He’s been saying it for more than twenty-five years. Nobody cares . . .
By Jenna McCarthy - March 30, 2026
There are certain uncomfortable truths we repeat like gospel and then promptly proceed to do absolutely nothing about. “Chemtrails are real.” “Social media is addictive.” “Our phones are spying on us.” “Glyphosate causes cancer.” “Income tax is illegal.”
That last one has been floating around for so long it’s basically a decorative pillow at this point. We don’t even react to it anymore. We’ve heard it. We suspect it’s probably true. But it just sits there, nestled between “you don’t actually need shampoo” and “giants once roamed the earth.” What should I make for dinner? Did I remember to schedule the pest control guy? Who took my—oh wait, never mind. Found it.
And yet. Every once in a while, someone comes along who isn’t a comment-section crusader with a Punisher skull avatar and his own Telegram channel. He’s not a professional tax protester hawking a $399 “Free Yourself from Debt Slavery” online course.

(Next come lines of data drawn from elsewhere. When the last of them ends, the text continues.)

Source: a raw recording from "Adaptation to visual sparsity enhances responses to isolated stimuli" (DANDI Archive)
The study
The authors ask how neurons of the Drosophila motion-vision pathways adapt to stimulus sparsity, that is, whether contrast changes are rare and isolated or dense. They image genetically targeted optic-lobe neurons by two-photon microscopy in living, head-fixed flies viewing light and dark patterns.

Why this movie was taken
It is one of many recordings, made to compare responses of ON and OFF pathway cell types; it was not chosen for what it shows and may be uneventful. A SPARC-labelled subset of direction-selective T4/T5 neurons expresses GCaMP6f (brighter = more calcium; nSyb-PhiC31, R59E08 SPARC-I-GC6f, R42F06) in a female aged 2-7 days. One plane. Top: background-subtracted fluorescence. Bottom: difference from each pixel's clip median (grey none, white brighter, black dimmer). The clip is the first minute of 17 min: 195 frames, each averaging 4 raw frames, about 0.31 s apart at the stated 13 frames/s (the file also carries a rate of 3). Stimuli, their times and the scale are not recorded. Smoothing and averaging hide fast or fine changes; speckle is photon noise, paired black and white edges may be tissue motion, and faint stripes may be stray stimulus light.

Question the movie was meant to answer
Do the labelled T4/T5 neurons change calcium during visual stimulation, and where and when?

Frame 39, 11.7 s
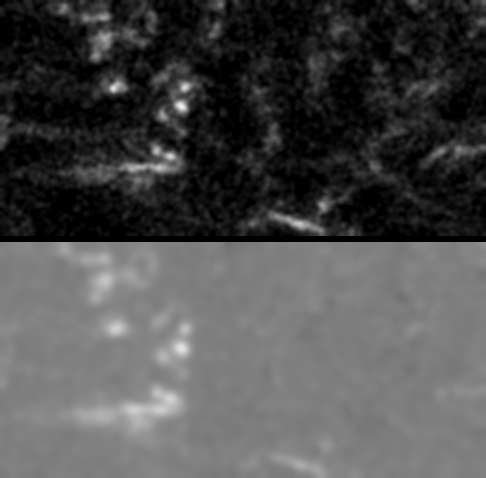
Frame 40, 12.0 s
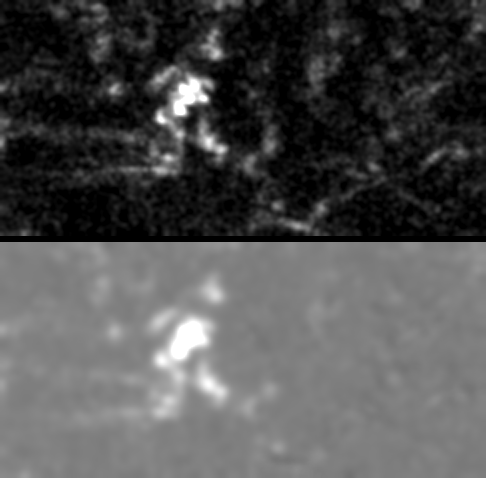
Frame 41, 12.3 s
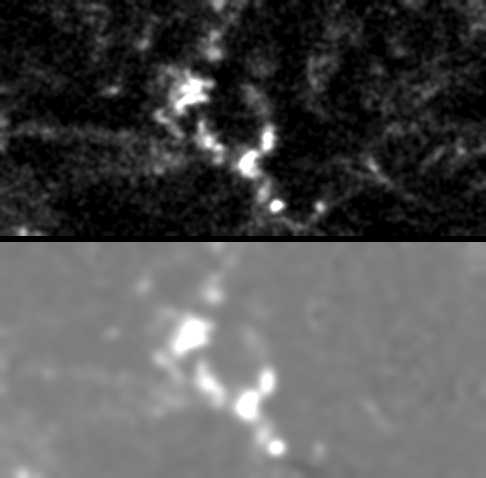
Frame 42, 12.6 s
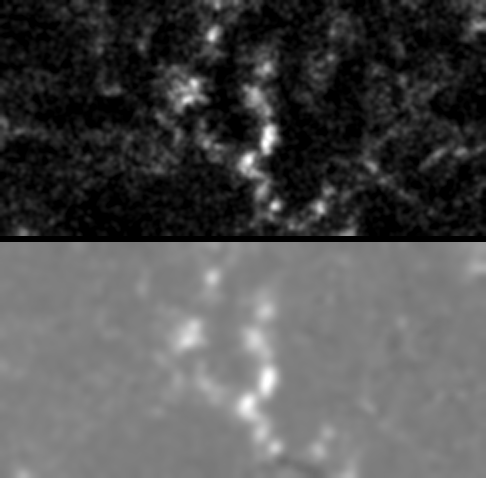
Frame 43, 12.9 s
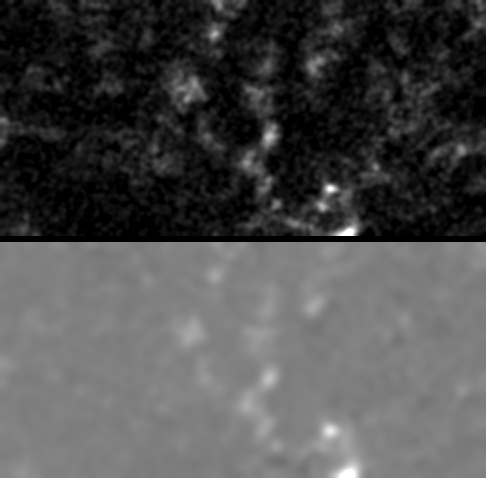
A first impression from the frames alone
Activity may cross the T4/T5 map one way in two runs, then roughly the opposite way in two later runs. Seen: in the first two runs the lead passes from the patch side (12.0 and 24.3 s) to the central upper limb (12.6, 24.9 s), then across the gap (12.9, 25.2 s) and beyond (13.5, 25.8 s). The lags match at about 0, 0.6, 0.9 and 1.5 s. In the third run the edge neurite and bead lead (33.5 s), then the central process (34.8 s), then the patch and horizontal neurite (35.1-35.7 s). In the fourth, an oblique segment far across the gap leads (45.8 s), then a nearer segment (46.2-46.5 s), the edge neurite (46.8 s), and weakly an oblique neurite and the patch on the starting side (47.7-48.0 s). Known from other work: lobula plate terminals are retinotopic. Inference: this is what light and dark edges swept one way and then back would give, and it would explain the order reversal that the notes left open. Together with the noise changes near 10, 24, 34 and 48 s (light, dark, light, dark), it suggests one light and one dark edge per direction. Against it: the far-edge terminal on the patch side fires at 45.8 s, when a returning edge should reach it last; the last steps are weak; lags are limited to 0.3 s sampling; and the pattern was picked after the fact.

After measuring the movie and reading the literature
Fly motion neurons light up in reversible sweeps
In two flies, activity ran across the labelled motion-sensing neurons in one direction in two runs and the other way in a third, as expected if an edge swept across the fly's view and then back, but a fourth run did not reverse and no stimulus log exists to confirm the cause.

What could not be tested comes first. There is no stimulus log, and only one presentation of each run is in the clip, so the cause of the order is inferred. The claim of two opposed pairs of sweeps fails its own test: the fourth run does not reverse, in 2 of 2 flies.

T4 and T5 cells form an ordered map of the visual field, so an edge sweeping across the screen should light them up in sequence and an edge coming back should reverse it. Regions were picked without regard to time and their onsets plotted against position. Near 12 and 24 s activity passes left to right; near 34 s it passes right to left (rho +0.65, +0.75, -0.68). Merged into independent processes the signs hold (+0.56, +0.45, -0.73; 18, 26, 16 processes), as they do for other rise levels, windows and groupings and when any one process is left out, although single runs become marginal under coarse grouping. Ten processes that answered in both the first and third runs reverse their order (-0.88). Eleven shared by the second and third do not reverse significantly (-0.27).

In the fourth run the right-hand processes fire from far right inward, but an upper-left cluster fires at the same moment.

A second T4/T5 fly, rec_16123815, shows the same first three signs (+0.94, +0.75, -0.73; 6, 11, 12 processes) and again no reversal in the fourth (+0.09). No process there answers in both the first and third runs, so it replicates the population order but not a reversal within the same cells. Its background noise, a proxy for screen light, rises and falls as slow ramps at these times, with a noisier version in the main movie. The third T4/T5 movie was not testable. Sweeps of both signs appear in 2 of 3 medulla movies.

Averaging four raw frames blurs timing to 0.31 s but cannot produce lags of 1-2 s or reverse their sign. Tissue shift is below one original pixel in the main movie, and less well excluded in the second.

The best explanation is a light and a dark edge swept one way and a light edge swept back: about 80% for the first three runs. Direction, polarity and cell type are untested.

Nothing here is new biology. The map and edge preferences are established, and the nearest paper, PMC13211874, describes starting T4/T5 recordings with ON and OFF edges in four directions. The source paper was not found in the open collection. What is left is a partial reconstruction of a missing stimulus schedule.

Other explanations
1. D (1 of 4 runs) moves along another axis: in the main fly D follows image y (0.77 by region, 0.83 in 8 processes; best axis 70 degrees). Against: in 815 D does not follow y (-0.26, 6 processes). About 30% for D alone; does not touch A-C.
2. Order by chance among a few cells of mixed subtype and contrast preference. Fits D (8 and 6 processes). For A-C together about 8%: joint permutation p=0.002 or below in 2 of 2 flies, but single runs are marginal at coarse grouping.
3. Different cells answering in each direction, laid out so that order differs without a common map. About 6%: 815 cannot exclude it, as its A and C share no process; against it, 10 shared processes in the main fly reverse (-0.88).
4. Tissue motion or tilt through focus. About 2% in the main movie (shift below 1 original px; single processes brighten). In 815 shifts are larger or poorly estimated (95th percentile 2.2 and 2.6 enlarged px after averaging), so less well excluded there.
5. Stray screen light. About 2%: it is diffuse, the events are confined to neurites and boutons.
6. Spontaneous activity. About 2%: bursts coincide with the luminance ramps in two flies.

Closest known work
Nearest: PMC13211874 (passages opened): T4/T5 recordings always start with ON and OFF edges moving in four directions at 20 deg/s, used to pick axon terminals. Same: T4/T5 calcium imaging with an edge probe first. Differs: another laboratory; the passages read do not plot onset order across the plane.
PMC5582866 (passages opened): columnar retinotopic neuropils, T4 ON and T5 OFF, four layers for four directions, direction selectivity about 0.8. Same: the map and tuning that predict the order. Differs: no sequence across sparsely labelled processes in what I read.
PMC7069908 (passages opened): review; T4 answers ON edges, T5 OFF edges.
PMC5047565 (passages opened): regional response maps by direction in R42F06; area, not timing.
PMC8371135 (one caption passage opened): T5 receptive fields; not timing across the plane.
Left as new: only this recording's order and inferred schedule; no new biology.

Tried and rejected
Mirrored luminance ramps as a sign of opposite directions: too noisy to decide. Main-movie ramp times are contaminated by neural signal; times rest on 815. Off-ramp control windows: 0, 0, 5 and 0 processes in the main movie (the five at 39-44.5 s give +0.6, not interpretable) and 1, 0, 1 and 5 in 815 (rho 0.0). 709 had no usable schedule. Mi1 794 shows mixed and weak slopes. Tight windows leave 3 or fewer processes for D in 815, uninformative. Left and right cannot be compared between flies; only relations within a fly were used.
Processing: averaging 4 raw frames limits timing to 0.31 s and smoothing merges neighbours, so sub-frame lags and exact speeds are not claimed. Neither can create lags of 1-2 s or a change of sign, since both act equally on all runs. Subtracting the clip median adds one constant per pixel, and background subtraction one constant per frame; neither orders onsets across space. The excerpt shows one presentation of each run, so repeatability within the fly is untested. A single plane may hide cells that would fill or break the order.

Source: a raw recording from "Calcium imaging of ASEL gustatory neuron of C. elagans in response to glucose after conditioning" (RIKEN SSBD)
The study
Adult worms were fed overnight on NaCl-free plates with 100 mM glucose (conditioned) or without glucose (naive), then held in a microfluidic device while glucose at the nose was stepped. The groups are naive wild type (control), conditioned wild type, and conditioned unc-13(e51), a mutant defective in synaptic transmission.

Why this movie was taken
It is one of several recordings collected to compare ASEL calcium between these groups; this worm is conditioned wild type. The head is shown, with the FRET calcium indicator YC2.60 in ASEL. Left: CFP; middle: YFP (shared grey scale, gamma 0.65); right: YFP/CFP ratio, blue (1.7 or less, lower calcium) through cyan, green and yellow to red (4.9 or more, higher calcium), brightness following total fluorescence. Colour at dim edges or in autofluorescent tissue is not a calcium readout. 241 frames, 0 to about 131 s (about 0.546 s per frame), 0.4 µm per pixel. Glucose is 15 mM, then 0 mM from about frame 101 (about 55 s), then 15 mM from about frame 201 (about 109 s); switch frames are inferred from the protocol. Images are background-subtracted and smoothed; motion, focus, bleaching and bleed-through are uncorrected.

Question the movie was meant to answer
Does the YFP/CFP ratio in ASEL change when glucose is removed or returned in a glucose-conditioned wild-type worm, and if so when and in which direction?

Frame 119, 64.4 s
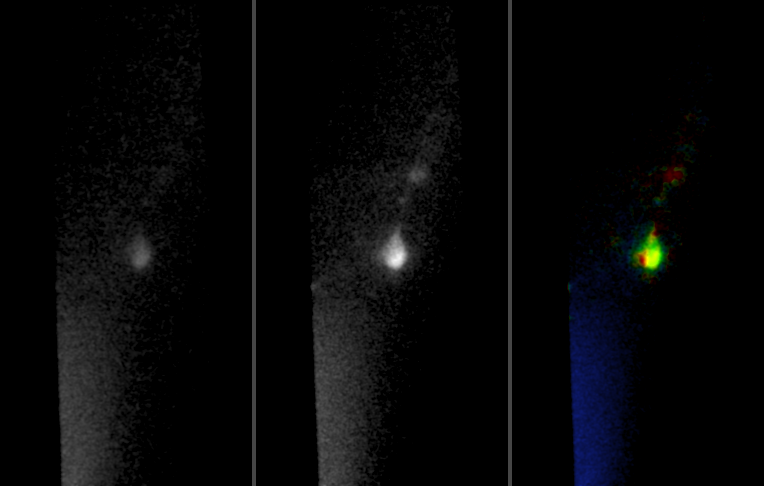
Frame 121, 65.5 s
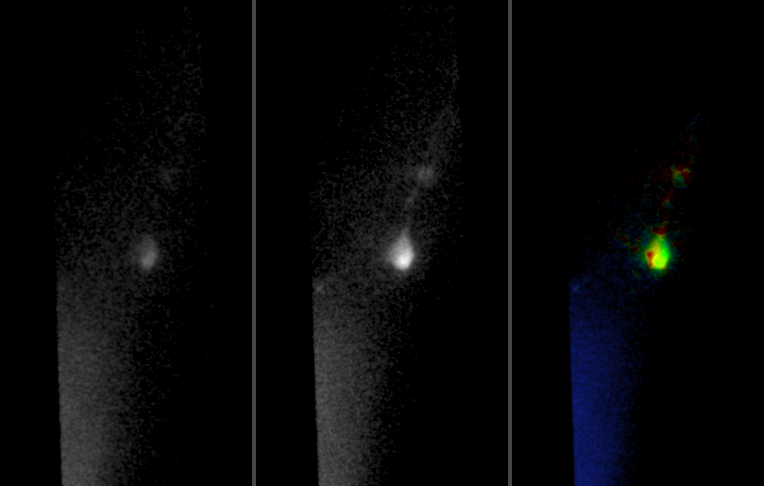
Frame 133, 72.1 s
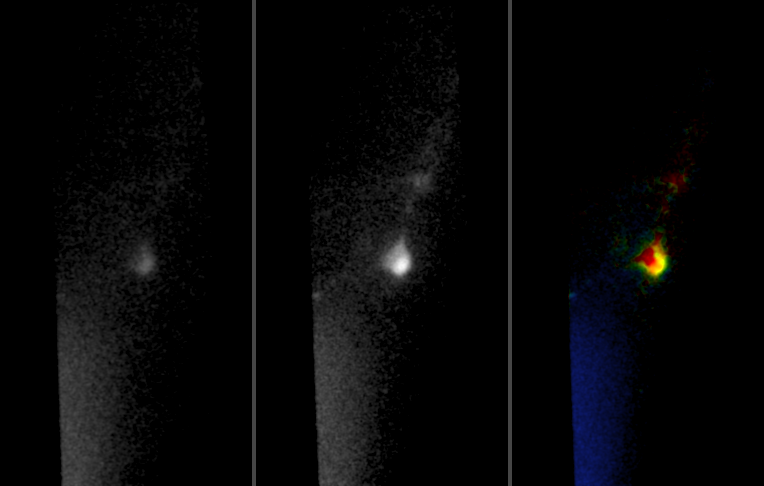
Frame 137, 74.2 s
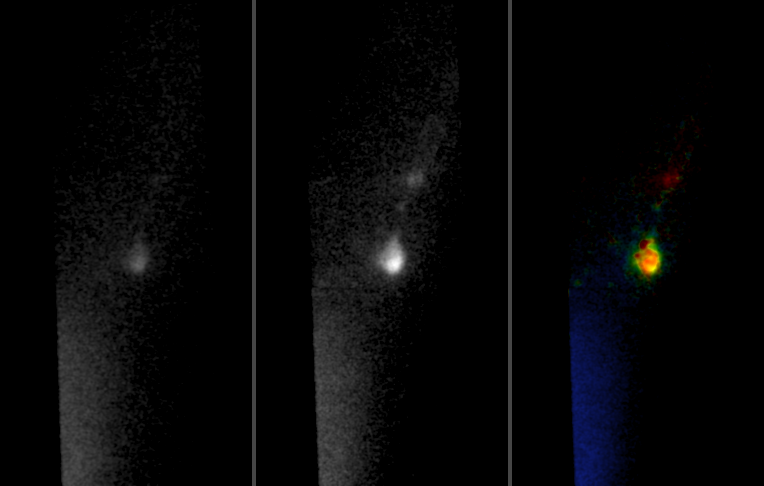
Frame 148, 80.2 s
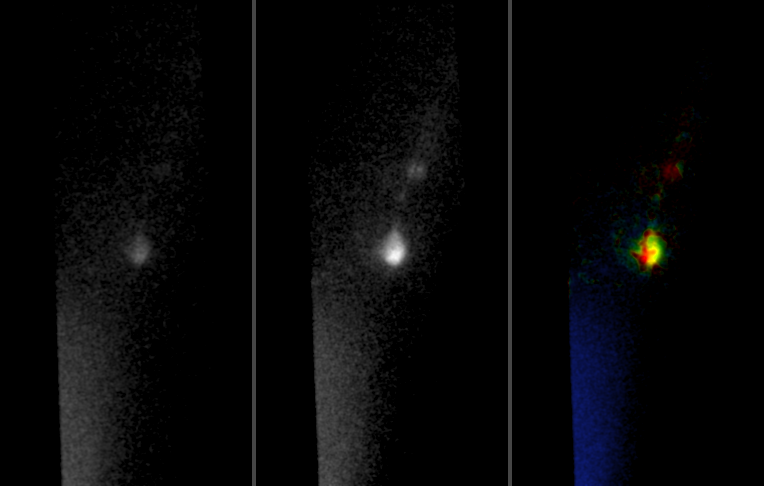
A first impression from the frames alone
ASEL behaves as a sustained OFF cell for glucose, opposite in sign to its NaCl ON response. Frames: the soma ratio stays at 2.1 to 2.5 late in 15 mM glucose. It leaves that range between 54.6 and 55.1 s, reaches about 4.9 by 57.3 s, stays mostly at 4 to 4.5 for over 50 s without glucose, and falls to about 2.3 within 8 s of the inferred return. CFP and YFP move reciprocally while the gut-like tissue stays flat. Known: ASEL is excited by rising NaCl. Inference: glucose may tonically suppress ASEL, or its absence may recruit an excitatory input, so activity would report glucose absence and not a concentration increase. The notes say two naive worms also rise at removal, so conditioning may tune the response without creating it. A small osmotic change at the switch is the main rival.

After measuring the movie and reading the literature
Worm taste neuron turns on when glucose disappears
A worm taste neuron known for reacting to rising salt raised its calcium after glucose was taken away in all six worms examined, which is the published result of the study that very probably produced these movies.

Two tests this claim needs could not be run: a mock or osmolarity-only switch, and sodium steps in the same worm. No such movie is in the set, so cause, mechanism and the sign contrast with sodium are untested here.

What is seen is clear. In this conditioned worm the ASEL soma ratio is about 2.3 late in 15 mM glucose, rises between frames 101 and 102, peaks at 5.2 by frame 106, averages 4.1-4.7 without glucose and is back to 2.4 by frame 216. CFP falls as YFP rises, gut-like tissue stays flat and the soma hardly moves. Focus, bleaching, smoothing and display scaling do not explain opposite steps in two channels.

The rise repeats: in 6 of 6 movies, conditioned, naive and unc-13, the change at removal exceeds every change before it. One unc-13 worm is late (frame 108), and its CFP does not fall at first, so movement partly confounds it. Two worms moved more than usual around the switch, most of all naiveWT_1; three that hardly moved rose strongly.

The word 'sustained' must be narrowed. The last glucose-free frames are above baseline in 6 of 6, but only slightly in naive worms. naiveWT_7 loses most of its rise before glucose returns, condWT_11 repeatedly drops to baseline, and the main worm dips to about 3. The fall at return is steeper than any earlier glucose-free fall in only 3 of 6. The main movie is one of those three. A conditioning effect cannot be judged from two worms per group: 1.81 and 1.29 against 1.28-1.37 times baseline.

The interpretation is thus partly supported. A response to glucose decrease is well supported. Tonic suppression by glucose, or a continuous report of its absence, is not shown; decay before return favours an adapting response in some worms. Fast synaptic drive is unlikely, since unc-13 worms respond (2 of 2 here, and in print). An osmotic cause is made less likely by buffer adjusted to 350 mOsm with glycerol, though separate matching of the glucose-free buffer is not stated.

None of the main claim is new. PMC10503759, opened, reports that ASEL is activated by glucose decrease, stays high on average, drops on return, stays higher after conditioning, and responds in unc-13, with ASER silent. It says outright that glucose and sodium activate ASEL in opposite directions. Its Fig 2C caption describes this experiment. The link to the record is inferred from name, groups and protocol, because strain and archive names were not found in the text. What remains unreported in the passages read is variability between worms, too few here to build on. This is a correct rediscovery and scores low.

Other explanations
1) Osmotic step. The deciding test, an osmolarity-only switch, is not available. Methods adjust the imaging buffer to 350 mOsm with glycerol but do not say separately that the 0 mM buffer was matched. About 5%.
2) Flow or mechanical effect of switching. The deciding mock switch is not available. For: in naiveWT_1 the bodies moved 12.5-14.8 px over frames 98-106 against a typical 6 px, and 6.7 vs 4.5 px in unc13_9. Against: main, condWT_11 and naiveWT_7 moved only 1.0-2.2 px and rose strongly; the main movie falls, not rises, at the second switch. About 3%.
3) Focus, motion, bleaching or display. Against: opposite CFP/YFP changes at removal in 5 of 6 movies (CFP -9 to -40%, YFP +10 to +21%). Exception: unc13_4, where CFP rose 2% with YFP +16%, so its first rise is partly confounded by movement (frame-to-frame C and Y changes correlated +0.89 in a check, under the tracker that failed). About 1% for the main movie.
4) Synaptic excitatory input recruited by glucose absence. Against: unc-13 worms respond. About 4%; peptide modulation remains open.
5) Spontaneous activity. condWT_11 and the main movie do fluctuate without a switch (condWT_11 reaches 3.63 before removal, and 40% of its glucose-free frames lie below that). Against: in 6 of 6 movies the rise at removal exceeds every pre-switch change. <1% for the rise; a fair rival for the dips and for individual falls near return.

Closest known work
PMC10503759 - opened. Same: neuron, indicator, protocol, direction, sustained average course, opposite sign to Na+, conditioning effect, unc-13 test. Differs: group averages; the passages I read do not discuss dips within the 0 mM period, worms whose calcium falls before return, or a late unc-13 onset, and do not name a receptor. Left as new: nothing of the finding's main claim; only that per-worm variability, which 6 worms cannot establish as a phenomenon. PMC6401061, PMC8429449, PMC6333676 - not opened, abstracts only: ASE responses to NaCl, not glucose.

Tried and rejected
Import failure. First tracker crashed on unc13_4; the second lost its soma at about frames 138-172. Re-tracking kept soma YFP above 484, with one 68 px jump at frame 138 that roughly agrees with the soma position seen at frame 150; this worm's values are still the least certain. First gut box lay on background and was replaced. naiveWT_1 has two labelled bodies; both rise, and which is ASEL was not determined. My earlier draft said the step test covered all movies' falls and omitted the movement in naiveWT_1; a check corrects this. Projection, averaging, excerpting: the movies are described as split-view camera frames, not projections or averages over worms; alignment, background subtraction and smoothing were applied, and 8-bit display values with YFP clipping were used here, none of which gives opposite channel steps at the switch. The six movies are a selection of the study's animals, so counts here are not population rates. Searches 17, 18, 23, 24, 29 found no other glucose-ASEL report.

He’s not even a TDS-riddled liberal who refuses to pay taxes as a middle finger to Trump. (Why didn’t I know that was a thing when Obiden was president?)
This time, the guy is Joe Banister, a former IRS Criminal Investigation Division Special Agent. Not some dude who “did his own research.” Not a guy who “read a blog.” His job was literally to track down people who didn’t pay their taxes. By his own account, he took that task seriously—legally, morally, and ethically.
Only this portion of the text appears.